__REQUIRED WORK__
How many lines of the data contain "photoacoustic"? Reply with the number alone.
DATA PROVIDED below:
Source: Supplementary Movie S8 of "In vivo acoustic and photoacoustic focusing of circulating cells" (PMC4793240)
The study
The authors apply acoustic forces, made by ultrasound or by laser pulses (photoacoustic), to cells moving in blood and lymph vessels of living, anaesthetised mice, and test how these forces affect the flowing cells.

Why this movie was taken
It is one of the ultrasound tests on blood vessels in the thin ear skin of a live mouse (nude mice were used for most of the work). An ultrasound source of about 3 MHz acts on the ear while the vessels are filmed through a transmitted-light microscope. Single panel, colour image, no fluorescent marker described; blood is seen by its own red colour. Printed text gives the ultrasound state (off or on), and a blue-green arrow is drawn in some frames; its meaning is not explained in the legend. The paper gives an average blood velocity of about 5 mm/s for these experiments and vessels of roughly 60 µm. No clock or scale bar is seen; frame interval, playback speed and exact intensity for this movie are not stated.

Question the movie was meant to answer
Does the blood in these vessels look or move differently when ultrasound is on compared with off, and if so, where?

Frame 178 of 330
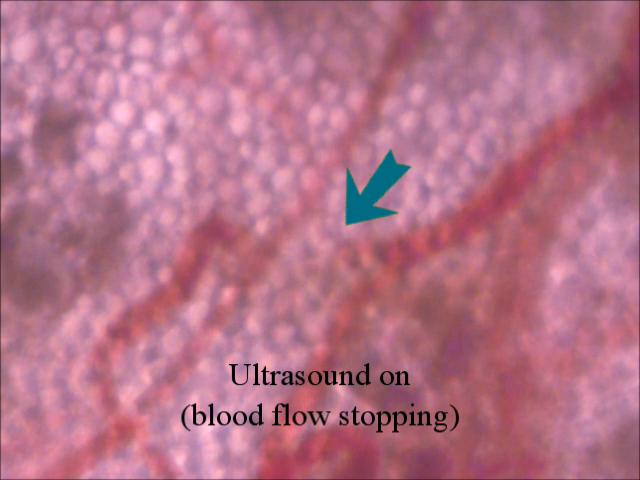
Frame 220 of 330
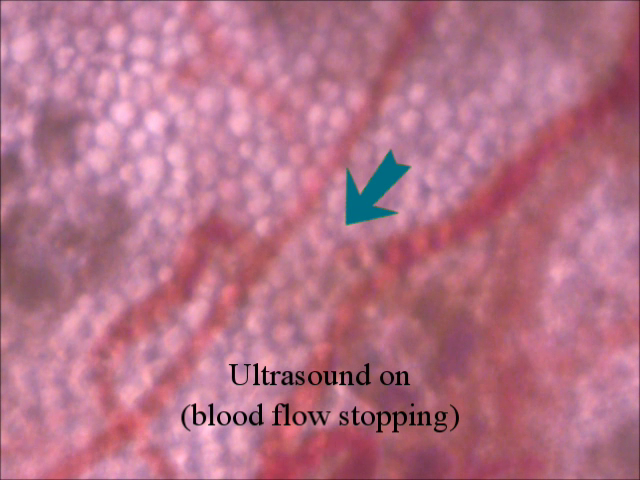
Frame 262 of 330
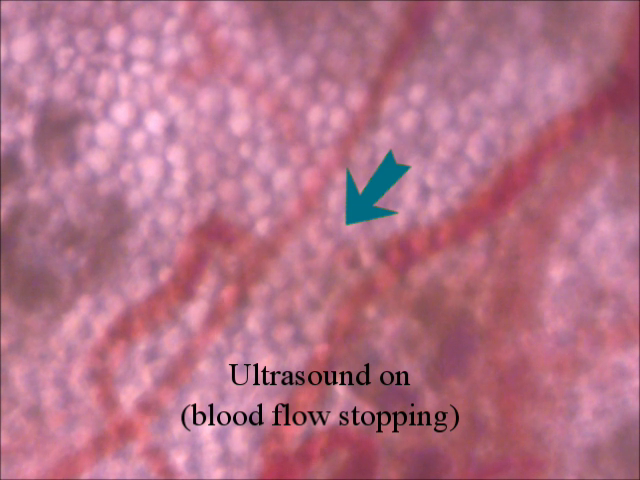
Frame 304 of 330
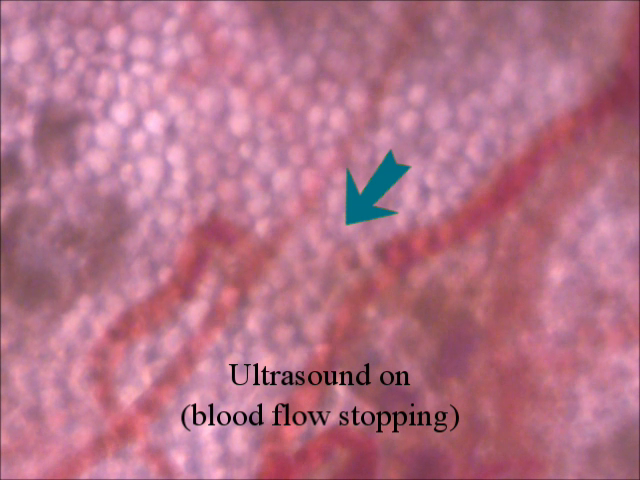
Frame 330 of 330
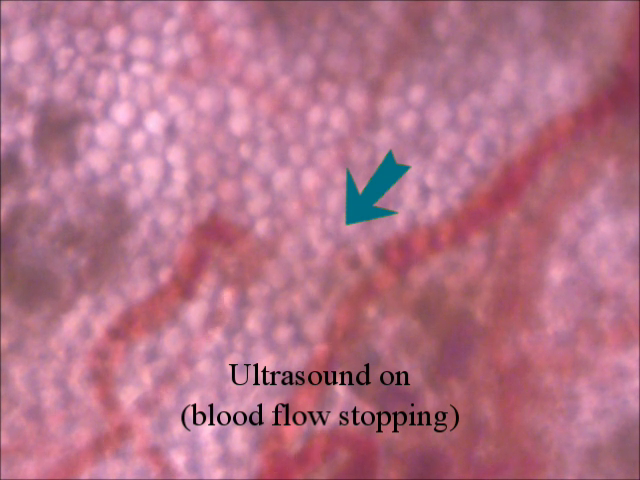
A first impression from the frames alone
One route stalls, refills forward, then reverses while the ultrasound label stays on. Frames: a red-cell-rich front refills the straight limb and then the upper branch (178 to about 196). Bands later stop and drift back (from about 248), and a pale front runs in the opposite direction through both vessels (296 to 313). At rest, every readable packet went toward the junction. Known: in networks, a small change in pressure can reverse flow in a segment whose two ends are nearly balanced. Inference: losing the connection may have left this route close to that balance. The response is therefore a redistribution that keeps changing, not the simple stopping named in the label.

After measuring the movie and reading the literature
Flow in a side vessel reverses repeatedly
In one film of a mouse ear, while ultrasound is labelled on and one small vessel empties, blood in a crossing vessel does not simply stop: it halts, drifts backwards, surges forward, halts and drifts back again, ending with a pale front sweeping backwards, although it was already slowing before the label.

This is one route in one movie with one ultrasound-on period. No repeat, sham, off-return or wider view exists here, so the cause cannot be tested. The one test that could be run, whether slowing starts with the label, went against ultrasound or the closed connection as sole cause.

The movie is titled as ultrasound stopping blood. In the labelled connection that is what appears: its red-cell signal falls from frame 136-138 and stays low. The route crossing beside it, a straight limb and the upper branch in line with it, does something else.

Plotted against time, blood packets along this route appear as sloping streaks. Before the label the readable streaks run up the straight limb and on into the upper branch, which therefore drained away from the junction, a correction to the first reader. They slow before the label, from about 66 to 33 to 14-20 px per different picture. After it they stop near frame 156, drift back until about 172 (missed by the first reader), and surge forward at 180-196. They stop again near 247 and go back from about 253, first at 3-4.5 px and then faster. From 295 to 311 a pale front sweeps the route from the top down (r -0.98).

In the upper branch 10 windows, belonging to two episodes, pass the time-shuffled threshold as backward flow, and none does on two parallel off-vessel lines. In the straight limb none of 14 passing windows is backward and one parallel line gives 11 false detections; there the evidence is streaks, one ridge track and the front. The same test did not detect the final front. The observation is confirmed with those limits.

A segment with nearly equal end pressures can reverse with small changes, and losing the connection could leave it so; I give this about 0.45. A spontaneous change is a strong rival because of the earlier slowing. So is pressure or heating from the source: tissue begins to shift at the label and peaks near frame 190, when the outer loop's drift turns.

The three other in vivo movies give no clear repeat. The source passages I read, Fig. 4c and the supplement text describe only stopping. Flow reversal in connected vessels during ultrasound is already reported with microbubbles (PMC9800738; PMC10945333), and oscillation of a redundant link is modelled (PMC9270315). What is left as new is a single bubble-free mouse-ear case with a forward refill between reversals: a new case of a known kind, cause open.

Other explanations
1. Spontaneous or systemic slow change (vasomotion, anaesthesia, pressure) already under way: about 0.25 alone. For: slowing before the label. Against: no confirmed reversal before it, though the direction is unreadable in many of those frames; standstill follows it.
2. Mechanical or thermal effect of the source on tissue (compression, radiation force, moved transducer): about 0.2. For: tissue shift starts at the label, peaks near 190 and relaxes, and outer-loop drift turns at 188-194; the paper stopped flow by moving the source. Against: the second reversal and the front come during slow relaxation.
3. Direct acoustic drag in the route: about 0.05. A steady field would not change sign, unless its strength changed.
4. Aliasing, drift, focus or splice: about 0.05. Slow bands can be followed and the front is one edge; direction in the fastest phases cannot be read.

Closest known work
Nearest, PMC9800738 (opened, passages): ultrasound with microbubbles in tumour microvessels in a dorsal skinfold chamber; flow reversal during exposure, also in connected up- and downstream vessels, often followed by shutdown. Same: ultrasound, living microvessels, reversal in connected vessels, stopping. Different: bubbles and focal vessel damage. Left as new here: reversals in a mouse ear with no bubbles described, at a stated peak negative pressure of 0.1-0.3 MPa or less, with a forward refill between them, in one run.
PMC10945333 (opened, passages): microbubbles in chick membrane; transient and sustained reversals, also in up- and downstream network vessels; less frequent in mice.
PMC9270315 (opened, passages): theory of flow oscillation in a network with a redundant link; model only, no occlusion.
PMC10581236 (opened, passages): targeted capillary occlusion; no reversal passage found; its references name Schaffer et al. 2006 on redistribution after surface-vessel occlusion, which I could not open and know only by title.

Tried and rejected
Frame-to-frame correlation locked onto fixed structure at zero and gave apparent -34/-35 at 119-125, an alias by my reading; replaced by sheared-stack estimates with time-shuffled and off-vessel nulls. That test fails the straight limb for backward motion (0 of 14 detections; 11 false ones on one parallel line) and missed the final front, so the upper branch carries the statistics. Ridge tracking before about frame 241 wandered and is not used. A splice and tissue drift were tested and rejected as sources of the movement. Tissue drawn towards a contracting vessel was tested: displacement is mainly a common up-and-right shift with little divergence (-0.064 px per 100 px), so it does not show local contraction and does not exclude a small one.
End of DATA PROVIDED.
__SOLVED EXERCISE__
2